Burton Strauss Burton_Strauss at comcast.net
Tue Aug 30 12:41:42 CDT 2005


Danger Leaping Lemurs: Bryan, you saw the letters U S and B and jumped to
the wrong conclusion.  And started off flogging deceased equines per usual.

What Thomas was really asking is for information on using FireWire for a
low-end cluster. 

(1) IIRC you would need to run GFS or another cluster aware file system - in
the pointer below, Oracle's RAC does that for you.

(2) Pointers:

Oracle has a couple of examples posted, the older (9) one at
http://www.oraclenotes.com/articles/RacLinuxFirewire.htm and 10g at
http://www.oracle.com/technology/pub/articles/hunter_rac10g.html which has
more details re hardware config.

These people http://www.micronet.com/General/ have product for sale, no clue
beyond that.



-----Burton



-----Original Message-----
From: discuss-bounces at ntlug.org [mailto:discuss-bounces at ntlug.org] On Behalf
Of Bryan J. Smith
Sent: Tuesday, August 30, 2005 11:24 AM
To: thomas.cameron at camerontech.com; NTLUG Discussion List
Subject: Re: [NTLUG:Discuss] Practice with clustering at home?

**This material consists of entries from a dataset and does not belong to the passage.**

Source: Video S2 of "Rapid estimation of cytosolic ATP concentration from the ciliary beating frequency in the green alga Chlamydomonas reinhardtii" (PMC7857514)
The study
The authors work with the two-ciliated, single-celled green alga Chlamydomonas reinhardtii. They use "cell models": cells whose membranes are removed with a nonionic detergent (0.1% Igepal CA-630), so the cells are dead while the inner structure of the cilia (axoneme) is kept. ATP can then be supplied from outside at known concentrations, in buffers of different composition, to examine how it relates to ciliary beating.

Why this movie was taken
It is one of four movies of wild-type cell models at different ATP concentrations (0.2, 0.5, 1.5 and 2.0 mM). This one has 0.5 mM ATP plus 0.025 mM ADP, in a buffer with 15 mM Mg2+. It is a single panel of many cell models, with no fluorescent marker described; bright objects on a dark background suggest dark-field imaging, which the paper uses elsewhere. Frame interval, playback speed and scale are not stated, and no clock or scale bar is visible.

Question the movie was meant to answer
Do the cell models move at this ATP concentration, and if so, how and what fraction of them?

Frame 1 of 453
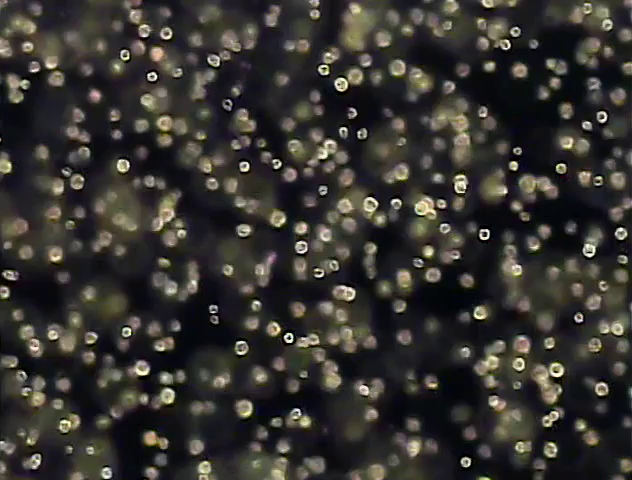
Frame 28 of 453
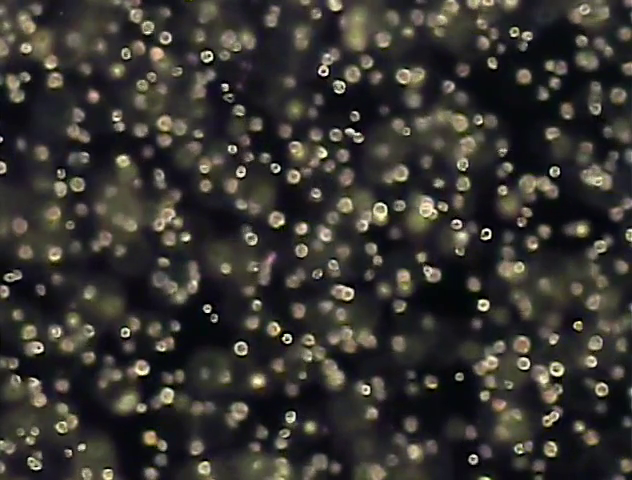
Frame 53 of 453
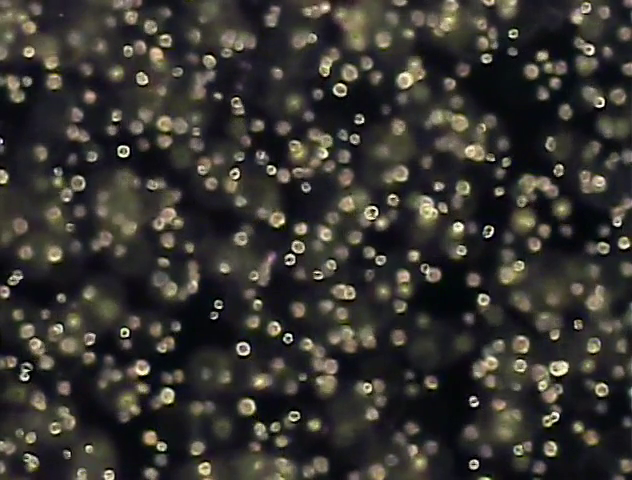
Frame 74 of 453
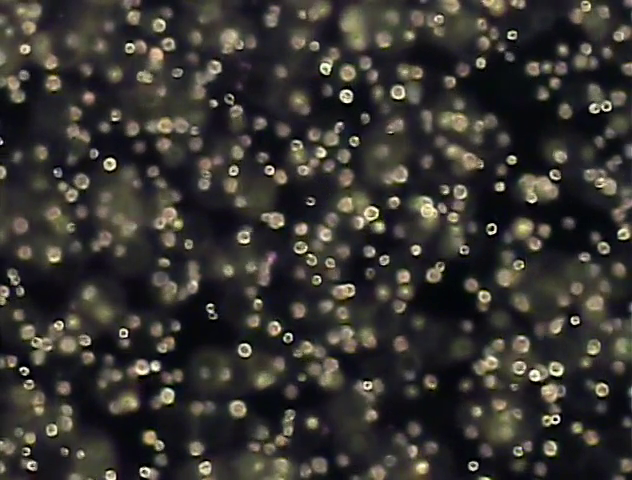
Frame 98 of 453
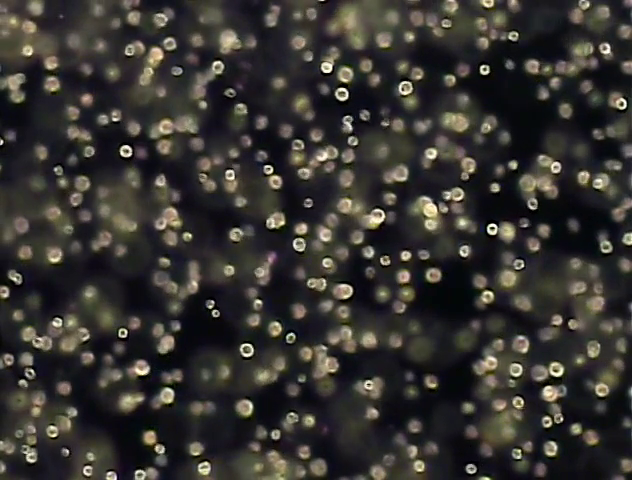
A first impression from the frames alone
Paths may straighten with ATP: speed seems to rise more than turning rate. The notes report movers about 1.8 times faster at 1.5 mM than here, while the median loop shortens only from about 23 to 20 frames. Distance per loop is speed times period, so its ratio between movies does not depend on frame rate: about 1.6 times longer per loop at 1.5 mM. Between 0.2 and 0.5 mM the two changes roughly cancel. If real, ATP does not just speed up one fixed beat; it lowers path curvature, perhaps by recruiting the weaker axoneme or changing waveform. The comparison is not visible in this movie alone, and median speed and median period may come from different subsets.

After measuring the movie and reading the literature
Loop size barely changes as models speed up
Dead algal cells re-powered with ATP, when they circle, trace loops of roughly similar size in four movies spanning about a 2.5-fold range of speed, and the apparent straightening in one movie comes mainly from a separate group of fast, straight swimmers.

The decisive test, raising ATP on the same tracked models with both axonemes in view, cannot be run on these files. What can be tested is whether the claimed 1.6-fold longer loop holds when speed and period come from the same models.

It does not. Loops last about 20-22 frames here and 17-24 in the companion movie, and the fastest tenth of objects is 1.8 times faster there, so the raw ingredients are real. But among loopers the companion is only 1.22-1.31 times faster and loops are 1.08-1.32 times longer; four of six estimates exclude no change, two do not. Mostly-looping tracks, 303 against 304, have the same curvature (ratio 1.06, interval 0.96-1.18).

The excess comes mainly from another group. Fast straight segments appear in 244 of 726 mover tracks in the companion but 26 of 560 here; dropping those tracks cuts the speed ratio from 1.39 to 1.14. The first reader named this as a refutation. Against a clean split, 15 of 86 longer fast-straight tracks also loop, and over all movers curvature in the companion is 0.69 of that here. Population paths there are straighter; the loopers' are not by that measure.

Across the four movies looper speed rises 2.3-2.7-fold and turn rate 1.7-2.3-fold, while loop path rises about 1.3-fold in the longer windows. Short windows give 1.75, from 13 slow loopers. Cell diameter is the same in all movies. A roughly fixed loop is what a similar stroke at a higher beat rate would give, but the stroke was not seen. Isolated axonemes show frequency changing strongly with ATP and mean amplitude little.

The ATP values are uncertain. The label 'Video S4' sits on the PDF of supplementary figures, and speed rises in file order, so labels are probably shifted by one. This movie and its companion would then be 1.5 and 2.0 mM, about 57 and 61 Hz by the paper's fit. The 22-31% speed gain exceeds that 7%, which counts against the shift or points to another difference. No clock or beat line could settle it.

The cause of the extra straight swimmers is untested. ATP, preparation and focal plane all remain: 25% of detections are sharp there, against 37% here. In what I read, the source paper reports beat frequency only.

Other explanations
1. ATP truly straightens paths by waveform change or recruitment of a weaker axoneme (about 15%). For: loop path 1.08-1.32x, population curvature 0.69x, fast straight tracks 244 of 726 vs 26 of 560, and 15 tracks that both loop and run straight. Against: looping-track curvature unchanged (1.06), no rise from other2 to main, one movie per condition. The decisive test (ATP step on the same models) cannot be run.

2. Preparation or focal plane explains the extra straight swimmers in other4 (about 50%; compatible with the best explanation). For: 25% of its detections are sharp, vs 37% main, 44% other1, 81% other2, so it may sample models away from the glass. Against: main is not much sharper than other4; other1 is also partly out of focus yet has 0 of 534 fast straight tracks, though its models may be too slow to pass the speed cut.

3. Different magnification (under 5%). Against: same cell diameter.

4. Different frame rate. Cannot change path per loop; could change cross-movie speed and turn rate. Untested: no clock, no clear aliased beat line.

5. Tracking or window bias. Moves the path ratio from 1.08 to 1.26 and removes slow loopers at 64 frames; does not give 1.6 for other4/main.

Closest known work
Nearest: PMC12242449 (opened by keyword): isolated Chlamydomonas axonemes at several ATP levels; frequency depends strongly on ATP, mean amplitude does not. Same: ATP speeds a similar beat. Differs: isolated axonemes, static mode removed, no swimming paths. Left as new: only a rough loop-size constancy in whole cell models, which that result would lead one to expect.

- PMC7857514 (source, opened): ATP raises beat frequency in these models; no paths.
- PMC7617974 (opened by keyword): live cells roll at 1-2 Hz from a non-planar beat, and slight force imbalance gives superhelical paths. Differs: live cells and model, no ATP series.
- PMC12053360 (opened by keyword): demembranated uni1 models rotate with mixed handedness at 1 mM ATP (10 of 56 clockwise). Differs: one cilium, one ATP level.
- PMC4924999 (opened by keyword): static curvature and dynamic beat are separable. Differs: no path series in the passages read.

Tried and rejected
Resolving the beat by aliasing to settle ATP labels and frame rate: no usable line. First loop fit without a minimum turn count: periods piled up at the 49-frame limit, replaced. Path from smoothed speed: 12% low in the synthetic test, replaced by 2*pi*R. The 26% 'straight' share of other1 at 64 frames: slow models seen for less than two loops; none is fast. A separate Video S4 file: not available.

Thomas Cameron <thomas.cameron at camerontech.com> wrote:
> I heard during a Red Hat class I took that you could use firewire 
> drives

Danger!  Danger!  Warning Will Robinson!  ;->

> to run Red Hat Cluster Suite in lieu of buying a SAN.  I have never 
> used firewire, being more of a USB kind of guy.

USB was never designed to compete with FireWire, it was designed to
complement it at the low-end.  E.g., DeviceBay and other standards.

USB was never designed for high-speed block devices, and cannot do
device-to-device transfers -- let alone its virtually impossible to get more
than a few devices on the same bus because of inter-device fighting.  This
was due to the fact that Intel-Microsoft designed USB controllers and host
drivers rather simplistically, putting all the "brains"
(and vendor-defined standards) at the end-device.  That's why it took about
3-4 years after OHCI controllers were on mainboard before the devices came
out.

These things are unheard of in FireWire, where it was designed for multiple
targets off-the-bat.  The only reason USB is more popular is because Intel
changed its mind on licensing FireWire.  When the FireWire logic was thrown
out of the PIIX southbridges, that was it, 90% of consumers were cut off.
Especially considering that FireWire is not expensive at all (which renders
the whole BetaMax v. VHS comparison moot).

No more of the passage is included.